Turn Left is this season's "Doctor-Lite" episode (filmed alongside the previous "Companion-Lite" episode for convenience, presumably), in which Donna relives an alternative life, a life that would have played out if she'd taken a different path and never met the Doctor, depicted in this case by a literal cross-roads situation. Turn left or turn right? How big a difference can one tiny decision really make?

[Picture: Left or right? The right leads to a fascist dystopia. Subtle.]

[Picture: The Doctor's death happens too quickly for him to regenerate.]

As it happens, quite a big difference. Without Donna to save the Doctor's life during the encounter with the Racnoss, he is no longer alive to protect Earth from all the other invading aliens. The episode is like a big recap of events, just with a different perspective on things. Without the Doctor, we learn that Martha, Sarah Jane Smith and her group of kids are killed protecting the hospital from the Judoon attack, the Torchwood Cardiff team is killed stopping the Sontarans from choking the Earth, and all of London is obliterated when the Titanic crashes into it.

[Picture: Donna and her family witness the destruction of London from afar.]

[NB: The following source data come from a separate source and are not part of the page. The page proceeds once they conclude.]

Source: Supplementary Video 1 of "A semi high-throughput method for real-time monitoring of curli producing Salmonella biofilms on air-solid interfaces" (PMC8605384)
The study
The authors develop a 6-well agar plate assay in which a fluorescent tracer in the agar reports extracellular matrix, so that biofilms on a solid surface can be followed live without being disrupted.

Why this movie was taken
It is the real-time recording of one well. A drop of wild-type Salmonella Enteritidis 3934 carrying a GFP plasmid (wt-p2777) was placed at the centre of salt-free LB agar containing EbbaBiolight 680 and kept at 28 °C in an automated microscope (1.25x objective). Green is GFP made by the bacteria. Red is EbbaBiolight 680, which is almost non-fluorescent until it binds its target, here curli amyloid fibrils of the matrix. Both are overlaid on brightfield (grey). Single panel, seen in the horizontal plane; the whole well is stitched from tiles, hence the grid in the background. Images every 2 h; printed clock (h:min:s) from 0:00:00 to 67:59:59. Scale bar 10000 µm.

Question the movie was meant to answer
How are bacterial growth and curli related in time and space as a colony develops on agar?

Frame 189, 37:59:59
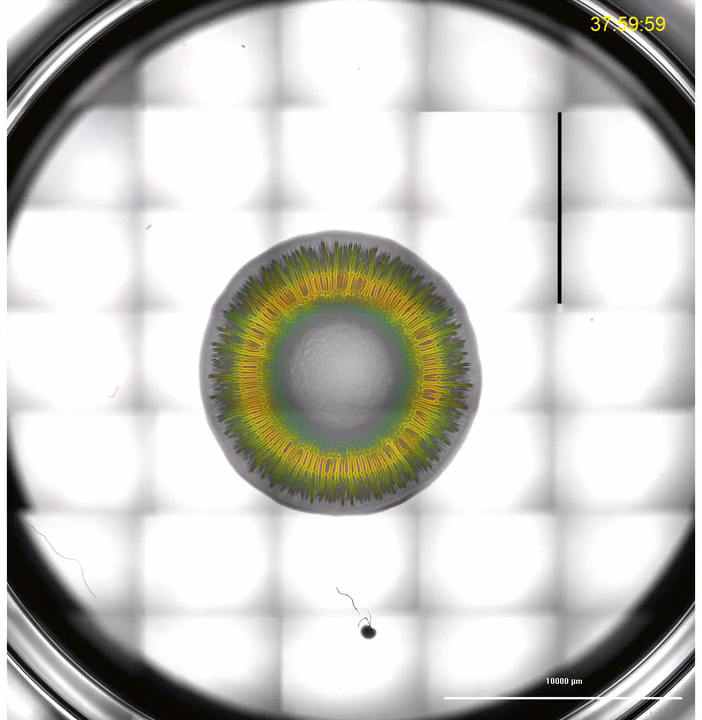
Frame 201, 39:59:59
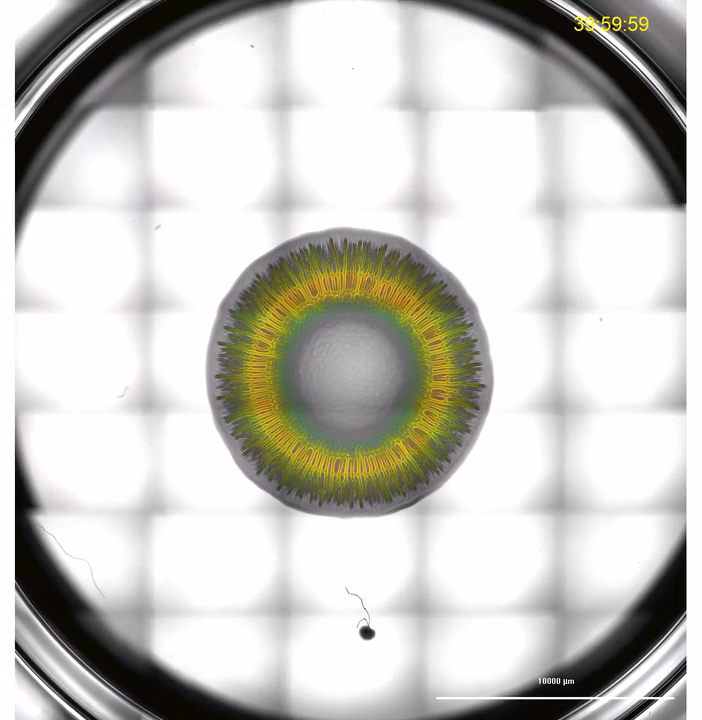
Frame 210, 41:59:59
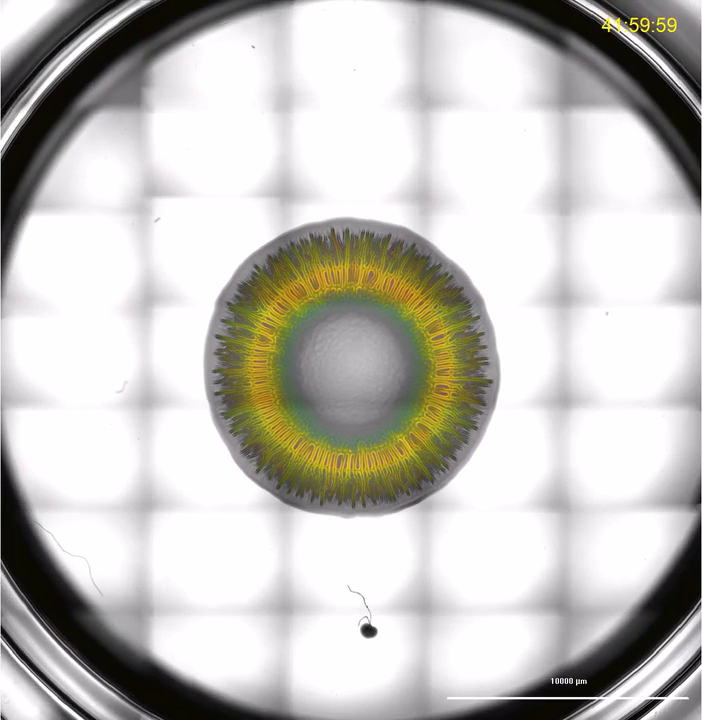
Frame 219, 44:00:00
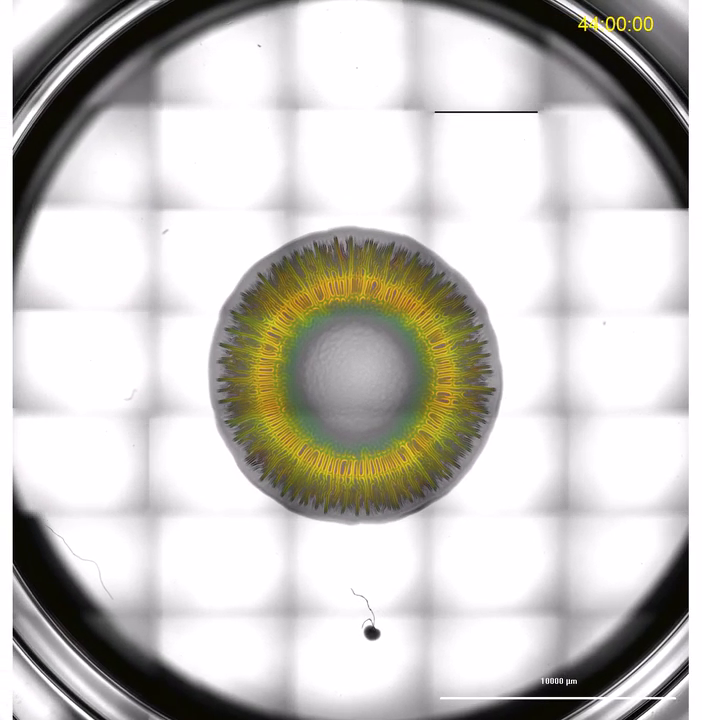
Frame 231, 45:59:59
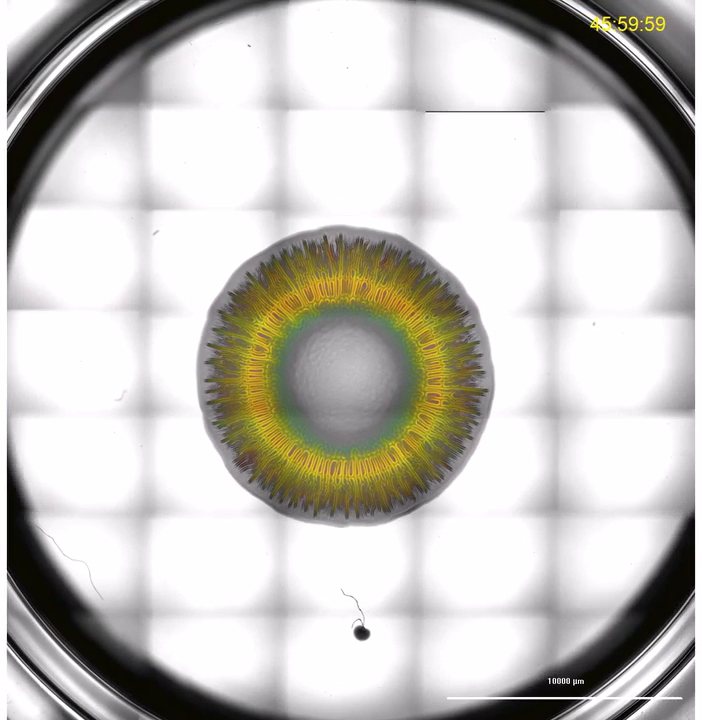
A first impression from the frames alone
A colony-wide change of state at about 40-54 h, on top of the local curli delay. Four changes cluster in time. EbbaBiolight in the first ring levels off. The whole outer fold zone, although its folds differ in age, turns from GFP-dominated to EbbaBiolight-dominated in every sector. The centre starts clearing and its GFP haze retreats. The front then slows from about 50 to 30-40 µm/h. A purely local age rule predicts a curli wave moving outward at a fixed lag, which fits first detection but not so well the broad, simultaneous later rise. Inference: a global cue, such as well-wide nutrient exhaustion, drying or redox change, may amplify curli in cells already primed locally. A threshold effect, rising gain across the outer zone, or slow tracer supply could imitate this.

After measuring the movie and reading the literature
Curli follows local age, not a colony-wide switch
In this one Salmonella colony the outer zone seems to turn from green to red all at once at about 42 hours, but each outer ring builds up curli on nearly the same schedule after the colony edge passes, and the apparent switch arises because the green signal is weaker in each ring further out.

The first reader saw changes cluster at 40-54 h and proposed a colony-wide cue that boosts curli on top of a local delay. The colour change is real; a boost to curli is not seen. Everything here comes from one colony and a processed overlay. The decisive experiments (replicate wells, raw channels, staggered inoculation) could not be run, so causes are untested.

The movie contains 35 images, aligned on first-ring folds, with 42 h dropped because the mosaic jumps. The Ebba/GFP ratio reaches 1 at 41.5-44.3 h at ten radii whose front passage spans almost 18 h, and follows the clock better than age in 8 of 8 sectors. To the eye this is a synchronous conversion.

Separating the channels changes the picture. Ebba moves outward parallel to the front: at 14 of 14 radii it reaches a fixed level 11.4-13.3 h after the front passes. In 8 of 8 sectors age beats clock time. Tissue next to the first ring is an exception, rising sooner and higher. A good age fit alone proves little, since a simulated 1.3-fold step fits nearly as well. Direction decides: such a step shortens outer lags and raises the clock gain, whereas the measured gain rises in 0 of 8 sectors and falls to 0.50-0.81 of its earlier value after 60 h.

GFP has a common age shape, but its height falls about fourfold outward. Combining the two age curves, without a clock term, reproduces the crossing near 42 h; equal GFP at all radii destroys it. Older tissue has had longer to make curli; younger tissue has less GFP to outshine. The offsets cancel.

The companion changes share no onset. The first ring levels off gradually over about 32-44 h; the centre brightens from about 30 h; the front decelerates smoothly from 71 to 24 um/h. Only the retreat of faint green at the inner border, from about 44-48 h, fits the window. A slow well-wide decline could explain the deceleration and the late loss of gain, but clock time and radius cannot be separated in one colony.

The paper states the local rule in words and that GFP dims outward; its regional traces plateau at different times. Curli-negative mutants also look dimmer outward. The same assay in E. coli shows staggered regional kinetics, and matrix builds up behind the rim in E. coli macrocolonies. What remains is a number, a lag of about 12.5 h to one fixed level, and a caution about reading synchrony from a two-colour ratio.

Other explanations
(a) Global cue that amplifies curli at 40-54 h. For: ratio follows the clock in 8/8 sectors; haze retreat falls in the window. Against: Ebba gain rises in 0/8 sectors; lags do not shorten; 1.3x control detectable. About 5%. 
(b) Gradual well-wide decline (nutrients, oxygen, drying). For: smooth front slowing; late Ebba gain 0.50-0.81 in 8/8 sectors; for rates, age x clock gain fits slightly better than age x radius (Ebba 0.979 v 0.968; GFP 0.982 v 0.973). Against: not separable from radius in one colony; authors saw no desiccation in 4 days. About 50% as a background to the main explanation; it damps curli late and has no onset at 40-54 h. 
(c) Display or stitching artefact as sole cause. For: visible kink at 42 h; the overlay hides weak signal (centre green in gr6 A, grey in the movie), and hidden offsets could exaggerate the outward fall in GFP. Against: persists with 42 h removed. About 6%. 
(d) Slow tracer supply. Against: similar lag and similar fold brightness plateau at early and late radii; authors noted no differential diffusion. It could contribute to the late fall in gain. About 5%. 
(e) GFP-negative sectors as main cause of the outward dimming. For: red-only patches, reported in the paper. Against: at 68 h the whole GFP distribution shifts (median 68, 40, 31 at r=120, 135, 145). About 25%. 
(b) and (e) are parts of, not alternatives to, the main explanation.

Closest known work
Nearest: PMC8605384 (source, opened): already states that curli follows growth locally in every region and that GFP dims outward. Left as new here: only the numbers (lag to a fixed level about 12.5 h at 14 radii; synchronous ratio explained by two offsets). 
PMC11305213 (opened): same assay, uropathogenic E. coli at 37 C, four ROI time courses in one colony plus two repeats; staggered regional kinetics, intermediate plateau about 36 h, late outer zone poor in curli. No age alignment; its second rise at 16 h is at one boundary, not colony-wide. 
PMC6119863 (opened in passages): E. coli macrocolony, matrix begins behind the outer rim and thickens in older regions; end-point sections. 
PMC12106844 (opened in passages): E. coli radius grows linearly to 50 h; here the front decelerates. 
PMC7023499 (opened in passages): B. subtilis core GFP peaks at about 48 h then falls, like the haze; no matrix timing. 
PMC8009408, PMC9486643: seen in search only, not opened.

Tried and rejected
Phase correlation locked onto the tile grid in early frames; replaced by fold-annulus registration. Front speed from mask area was disturbed by the 42 h jump; replaced. A script failed on import. Clock model for Ebba rejected. Single break in front speed rejected. R2 of the age fit rejected as sole evidence, because simulated steps fit almost as well. Sector lags using the colony-mean front ranged from 8.7 to 15.7 h because the colony is off-centre; repeated with each sector's own front, sector means are 12.2-14.1 h. Limits: 8-bit compressed overlay, ratio without absolute meaning, one colony.

We see all of this from Donna's perspective, as her and her family are swept up in events and end up as refugees as Britain descends into fascism. There are some touching moments as they spend time with their temporary housemates, and sadness as said housemates are carted off to a "labour camp" with other immigrants, their resilient spirits finally crushed. It shows how messed up the world has become that we could descend to such a level, but it's scarily believable, and it drives home just how important the Doctor is to the world, and by extension, how important Donna is to saving the entire universe.

[Picture: Mr. Colasanto and his family are whisked off in a truck.]

The reappearance of Rose is disappointing because it takes the focus away from Donna's character, and this is supposed to be Donna's story, not Rose's. Moreover, Rose has had her chance, she's reached the end of her character's arc, and that should be it. The wall between dimensions should be locked shut, rather than have Rose repeatedly cross over like it's no bother at all. I don't entirely understand how she's able to exist in Donna's altered timeline, or how she knows what's going to happen to her in the future. I know more will be explained in the final two parts, and there needed to be some external influence to guide Donna's actions, which is fair enough, but I feel it dilutes this episode with unnecessary mystery. And why "bad wolf" again? It was a meaningless phrase then and it's a meaningless phrase now.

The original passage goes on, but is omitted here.